Emergency Department of the Second Affiliated Hospital of Nanchang University, Nanchang, China.
School of Science, Nanchang University, Nanchang, China.
Medicine (Baltimore). 2022 Jul 22;101(29):e29626. doi: 10.1097/MD.0000000000029626.
Warfarin is the most recommended oral anticoagulant after artificial mechanical valve replacement therapy. However, the narrow therapeutic window and varying safety and efficacy in individuals make dose determination difficult. It may cause adverse events such as hemorrhage or thromboembolism. Therefore, advanced algorithms are urgently required for the use of warfarin.
To establish a warfarin dose model for patients after prosthetic mechanical valve replacement in southern China in combination with clinical and genetic variables, and to improve the accuracy and ideal prediction percentage of the model.
Clinical data of 476 patients were tracked and recorded in detail. The gene polymorphisms of VKORC1 (rs9923231, rs9934438, rs7196161, and rs7294), CYP2C9 (rs1057910), CYP1A2 (rs2069514), GGCX (rs699664), and UGT1A1 (rs887829) were determined using Sanger sequencing. Multiple linear regressions were used to analyze the gene polymorphisms and the contribution of clinical data variables; the variables that caused multicollinearity were screened stepwise and excluded to establish an algorithm model for predicting the daily maintenance dose of warfarin. The ideal predicted percentage was used to test clinical effectiveness.
A total of 395 patients were included. Univariate linear regression analysis suggested that CYP1A2 (rs2069514) and UGT1A1 (rs887829) were not associated with the daily maintenance dose of warfarin.
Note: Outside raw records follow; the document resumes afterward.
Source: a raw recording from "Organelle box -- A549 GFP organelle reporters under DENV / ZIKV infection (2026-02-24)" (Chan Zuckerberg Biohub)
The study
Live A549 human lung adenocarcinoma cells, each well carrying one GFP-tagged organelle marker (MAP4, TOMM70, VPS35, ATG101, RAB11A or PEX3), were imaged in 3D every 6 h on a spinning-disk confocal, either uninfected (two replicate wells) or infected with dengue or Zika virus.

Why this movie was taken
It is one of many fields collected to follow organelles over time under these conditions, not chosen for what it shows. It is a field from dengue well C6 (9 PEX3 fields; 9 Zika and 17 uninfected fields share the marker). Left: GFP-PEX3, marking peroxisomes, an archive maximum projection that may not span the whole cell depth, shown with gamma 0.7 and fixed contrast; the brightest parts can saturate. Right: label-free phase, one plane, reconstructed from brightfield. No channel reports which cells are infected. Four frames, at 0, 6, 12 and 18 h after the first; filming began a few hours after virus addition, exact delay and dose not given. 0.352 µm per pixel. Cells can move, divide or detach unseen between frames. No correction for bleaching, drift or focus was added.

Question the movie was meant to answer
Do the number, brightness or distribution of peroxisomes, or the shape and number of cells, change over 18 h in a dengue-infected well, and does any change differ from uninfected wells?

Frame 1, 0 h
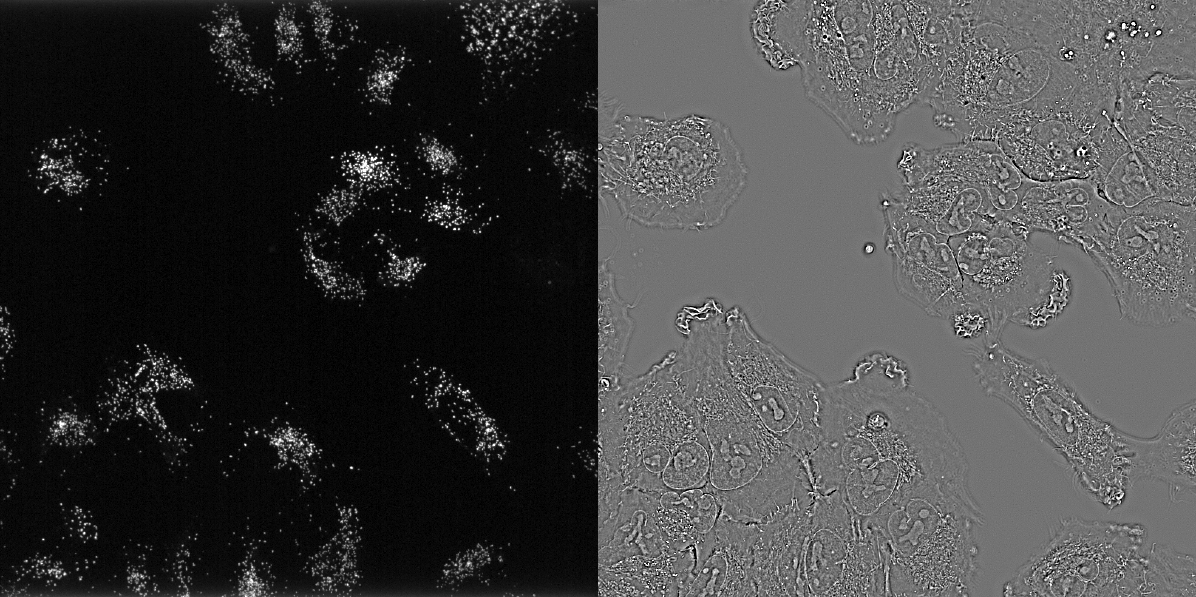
These A549 lung epithelial cells carry GFP on PEX3, a peroxisomal membrane protein that docks PEX19 as it delivers other membrane proteins, so each punctum reports a peroxisome or a tight cluster. Peroxisomes shorten very-long-chain fatty acids, make ether-lipid precursors and break down hydrogen peroxide; they also host MAVS, which helps launch antiviral signalling. Dengue replicates on ER membranes. In other work flavivirus capsid bound PEX19 and peroxisomes became fewer, although Zika capsid reduced them even when it could not bind PEX19 (PMC8874546). The experiment asks whether such a loss, or a redistribution, develops here over 18 h.

At this first time point, a few hours after virus addition, most cells keep abundant, mostly separate peroxisomes, gathered beside the nucleus with a few out in the thin periphery. In the elongated cell they flank the nucleus and crowd toward one end, a layout probably set by microtubules. Brightness and density differ between neighbours, and one cell at the rim of the upper island, with a normal nucleus and granules, has almost no PEX3 puncta. Reporter expression or cell thickness could explain this range as easily as infection.

The cells look healthy: flat, mostly joined in islands with open space between them, nuclei and nucleoli distinct, and several free edges thrown into ruffles, suggesting active protrusion. Nothing identifies an infected cell, and this is not a pre-infection baseline, so any virus effect must be judged against uninfected wells.

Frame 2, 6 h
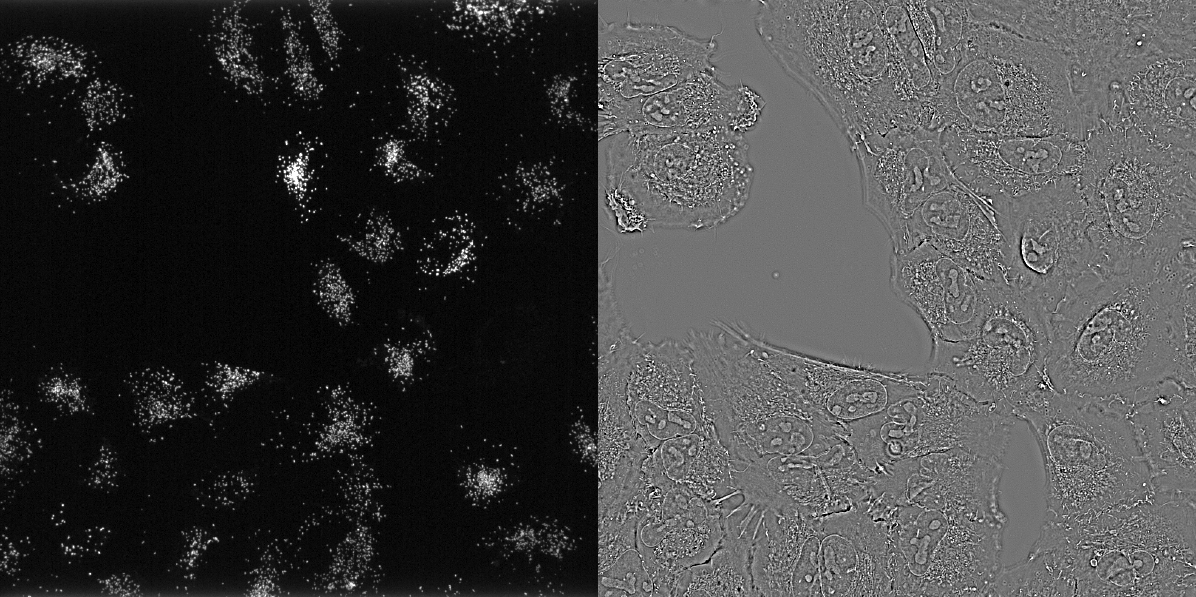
The epithelial cells are spreading and moving together, closing about half of the open space (from roughly a third of the field to a sixth). The upper and lower islands, separate at 0 h, now meet along a continuous front, leaving one large gap and a small slit. Along that large gap, most edges have traded ruffles for smooth, inward-curving outlines, which probably reflect actomyosin tension shared between joined neighbours: in other epithelia, inward-curving edges carry the strongest actomyosin cable and fewer lamellipodia (PMC4510701). The small group across the gap still ruffles. More cells occupy the field, through immigration, division or both, since no mitosis was caught.

Peroxisomes remain abundant and mostly separate in most cells, with no general loss or collapse; detectable puncta rose by about a quarter as cells were added. They still gather beside nuclei, but the layout varies: one cell bordering the gap packs unusually bright peroxisomes between its nucleus and the free edge, while a more compact cell holds them in an arc. Cell shape and polarity could explain both patterns. A large intact cell near the junction of the islands has almost none, probably the unlabelled cell of 0 h. Nuclei and nucleoli stay distinct, so infection, if present, causes no obvious damage yet. Three uninfected fields also lost a third to a half of their open space in these 6 h, so the spreading looks like ordinary growth and migration.

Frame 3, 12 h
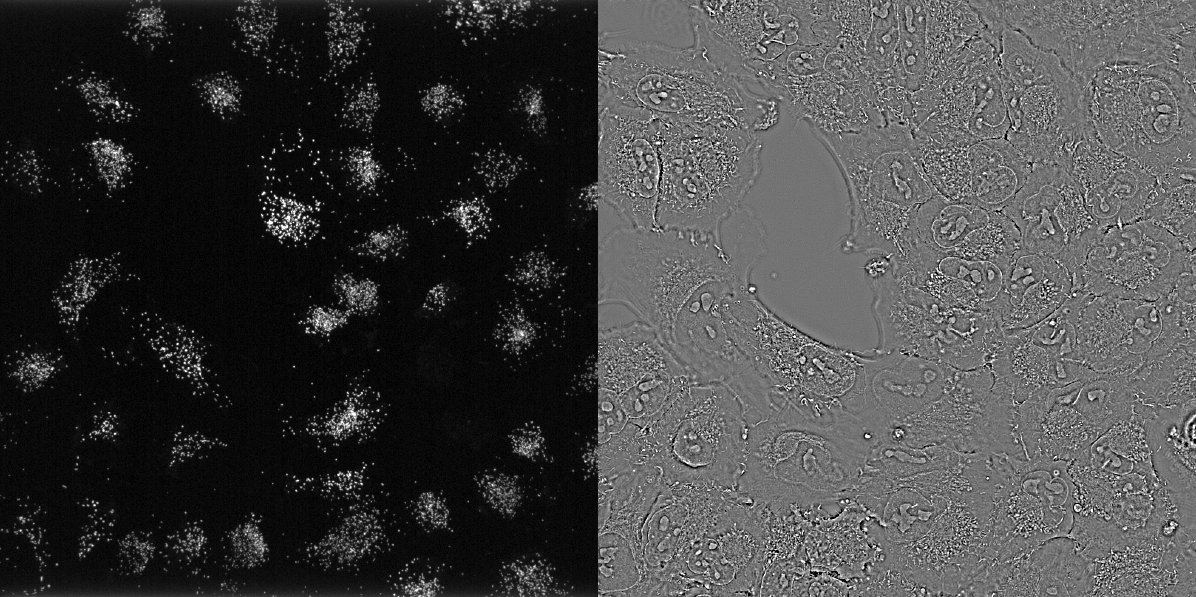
The epithelial cells have advanced into most of the remaining space, approaching a confluent sheet. The small group has joined its neighbours across the upper part of the large gap, the slit has sealed, and thin, nearly granule-free cell margins extend into what is left: the shrunken gap and two small openings at the field edge, together about 7% of the field. The gap's lower border is still a smooth concave arc along one stretched cell, consistent with the tension suggested earlier. More cells are packed into the field; division probably contributes, but six-hour sampling cannot separate it from immigration. One rounded cell at the field edge could be mitotic or dying.

Peroxisomes persist as separate puncta, with no general loss or dimming since 6 h. In the bright gap-bordering cell, probably the same one because its puncta are again more than twice as bright as usual, they have shifted from the free-edge side of the nucleus to beside it and spread apart, with a sparse string outlining the nucleus. Microtubule rearrangement during migration could do this. Two neighbouring cells with intact nuclei now hold only a faint haze instead of puncta; they may be the unlabelled cell of 6 h and a sister, which would fit inherited reporter silence. Many neighbours hold compact clusters, as expected of crowded cells, so nothing here points specifically to dengue.

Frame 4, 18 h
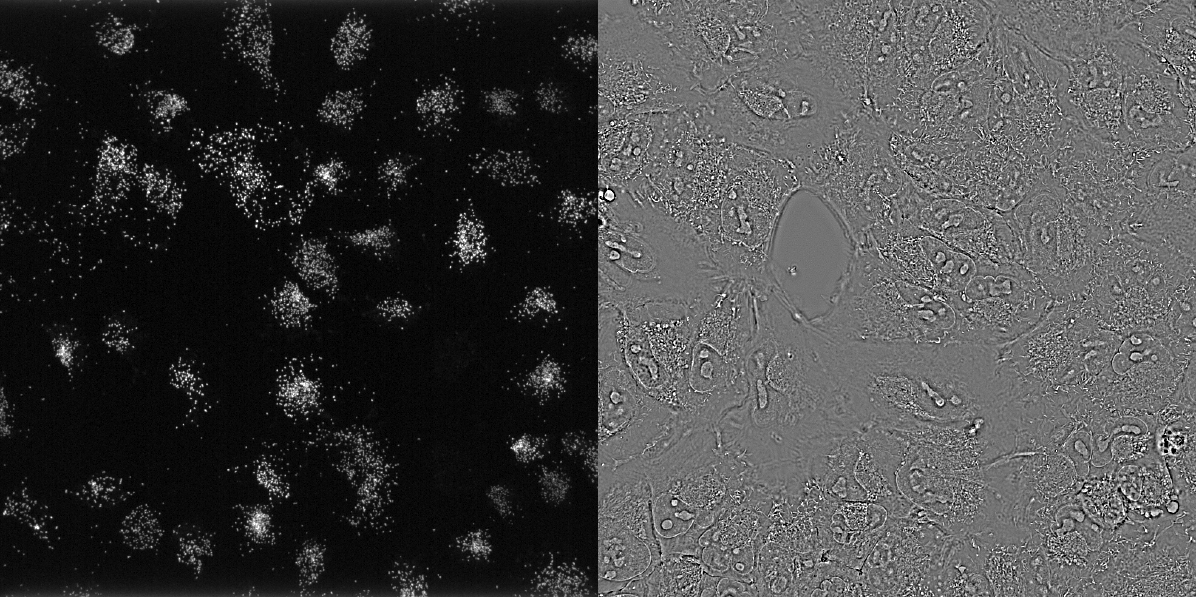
The epithelial cells have nearly sealed the sheet: the large gap has shrunk to a small oval about 40 µm long, roughly 2% of the field, with a smooth, rounded rim. Cells on both sides moved in, and the rounding suggests shared actomyosin tension along the rim, although crawling by the thin cell margins probably contributes.

The bright cell beside the gap, if still the same one, has spread its peroxisomes from a compact cluster into a broad field bending around a nucleus, each punctum about a third dimmer than before. Spreading of the cell, with microtubules carrying the organelles outward and fewer overlapping, could explain this. Other cells keep compact clusters or scatter sparse puncta into broad, thin cytoplasm.

Near the field edge, a rounded, vacuolated cell looks as if it is dying, perhaps the rounded one of 12 h. Close by, two compact, coarsely granular cells lie side by side, and their peroxisomes are the dimmest labelled ones, less than half as bright as usual. They may be stressed, or newly divided daughters still respreading; the dimness may reflect rounding or focus, since paired rounded cells in uninfected wells also have dim puncta. Most other nuclei remain intact and peroxisomes abundant, while the unlabelled cells persist. Over 18 h, this field shows growth and rearrangement without general peroxisome loss: puncta rose about 1.5-fold and their typical brightness fell about 15%, much as in three uninfected fields. Infected-cell-specific effects would still need an infection marker.

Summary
Peroxisomes metabolise lipids, break down hydrogen peroxide and host MAVS, an antiviral signalling adaptor; their layout depends largely on microtubules and cell shape. At 0 h, the A549 cells form separate islands with ruffling free edges, and most gather many distinct PEX3 puncta near the nucleus. By 6 h the islands have met, and most cells along the large gap show smooth, concave edges, suggesting actomyosin tension while the sheet advances. By 12 h the small group has joined the sheet and cells are more crowded; by 18 h only a small oval gap remains. Open space falls from about 33% of the field to 17, 7 and 2%. Division, immigration or both added cells; none was caught dividing. Peroxisomes stay abundant and mostly separate, but their arrangement varies: many crowded cells hold compact clusters, while spread cells scatter theirs. A probable single bright cell beside the gap rearranges its peroxisomes from 6 to 12 to 18 h. A few intact cells show almost no puncta, from 0 h onward. Most cells look intact, although a vacuolated cell and two coarsely granular ones near the edge look abnormal late on.

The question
The movie answers this partly. Cells clearly become more numerous and more tightly joined, from islands at 0 h to a nearly closed sheet at 18 h. Their peroxisomes change distribution as cells spread or crowd, best seen beside the gap at 6, 12 and 18 h. Detectable puncta rise about 1.5-fold, roughly in step with labelled cells, and typical punctum brightness falls about 15%; no general loss or clumping appears. Three uninfected fields behave much the same: open space closes to between 0 and 5%, puncta rise 1.4- to 1.9-fold and brightness falls 12 to 15%. So nothing at field level separates this dengue field from uninfected growth. This does not exclude an effect: infected cells are unidentified, clusters overlap, the projection may miss depth, and no pre-infection frame exists. Timing matters too: in Zika-infected fetal astrocytes, lower peroxisome numbers were counted at 48 h (PMC6678468), so 18 h may be early.

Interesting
1. A large cell right of the gap at 6 h has a distinct nucleus and normal granules but almost no PEX3 puncta. A similar cell is already present at 0 h, and two lie side by side at 12 h, with faint traces at 18 h. The reporter is probably silent in this lineage; peroxisome loss is possible but less likely. Staining for PMP70 or catalase, plus dengue NS3 or E protein, would separate these. I am fairly sure of the missing signal, less sure of the lineage or cause.

2. The bright gap-bordering cell moves its peroxisomes from the free-edge side of the nucleus (6 h) to beside it (12 h), then across a broad field (18 h). Migration may reorient its microtubules. Confidence is moderate from 6 to 12 h, where its puncta stay more than twice as bright as usual, and lower at 18 h, when they are dimmer; imaging every few minutes with labelled tubulin, with and without low-dose nocodazole, would test it.

3. Gap edges change from ruffled to smooth, and the last hole rounds up. Tension in a shared actomyosin rim could help crawling close it, as in other epithelia (PMC4510701). Confidence is moderate for tension, low for its contribution; myosin imaging, laser cuts of the rim, and Rac or myosin inhibition would test it.

The new algorithm model established based on multiple linear regression was as follows: Y = 1.081 - 0.011 (age) + 1.532 (body surface area)-0.807 (rs9923231 AA) + 1.788 (rs9923231 GG) + 0.530 (rs1057910 AA)-1.061 (rs1057910 AG)-0.321 (rs699664 AA). The model accounted for 61.7% of individualized medication differences, with an ideal prediction percentage of 69%.
GGCX (rs699664) may be a potential predictor of warfarin dose, and our newly established model is expected to guide the individualized use of warfarin in clinical practice in southern China.
华法林是人工机械瓣膜置换术后最推荐的口服抗凝剂。然而,个体之间的治疗窗较窄以及安全性和有效性的差异使得剂量确定变得困难。可能会导致出血或血栓栓塞等不良事件。因此,迫切需要先进的算法来使用华法林。
结合临床和遗传变量,为中国南方接受人工机械瓣膜置换术的患者建立华法林剂量模型,并提高模型的准确性和理想预测百分比。
详细跟踪和记录了 476 名患者的临床数据。使用 Sanger 测序确定 VKORC1(rs9923231、rs9934438、rs7196161 和 rs7294)、CYP2C9(rs1057910)、CYP1A2(rs2069514)、GGCX(rs699664)和 UGT1A1(rs887829)的基因多态性。使用多元线性回归分析基因多态性和临床数据变量的贡献;逐步筛选出引起多重共线性的变量并将其排除在外,以建立预测华法林维持剂量的算法模型。使用理想预测百分比来测试临床效果。
共纳入 395 例患者。单因素线性回归分析提示 CYP1A2(rs2069514)和 UGT1A1(rs887829)与华法林的维持剂量无关。基于多元线性回归建立的新算法模型如下:Y=1.081-0.011(年龄)+1.532(体表面积)-0.807(rs9923231AA)+1.788(rs9923231GG)+0.530(rs1057910AA)-1.061(rs1057910AG)-0.321(rs699664AA)。该模型解释了 61.7%的个体化药物差异,理想预测百分比为 69%。
GGCX(rs699664)可能是华法林剂量的潜在预测因子,我们新建立的模型有望指导中国南方临床实践中华法林的个体化应用。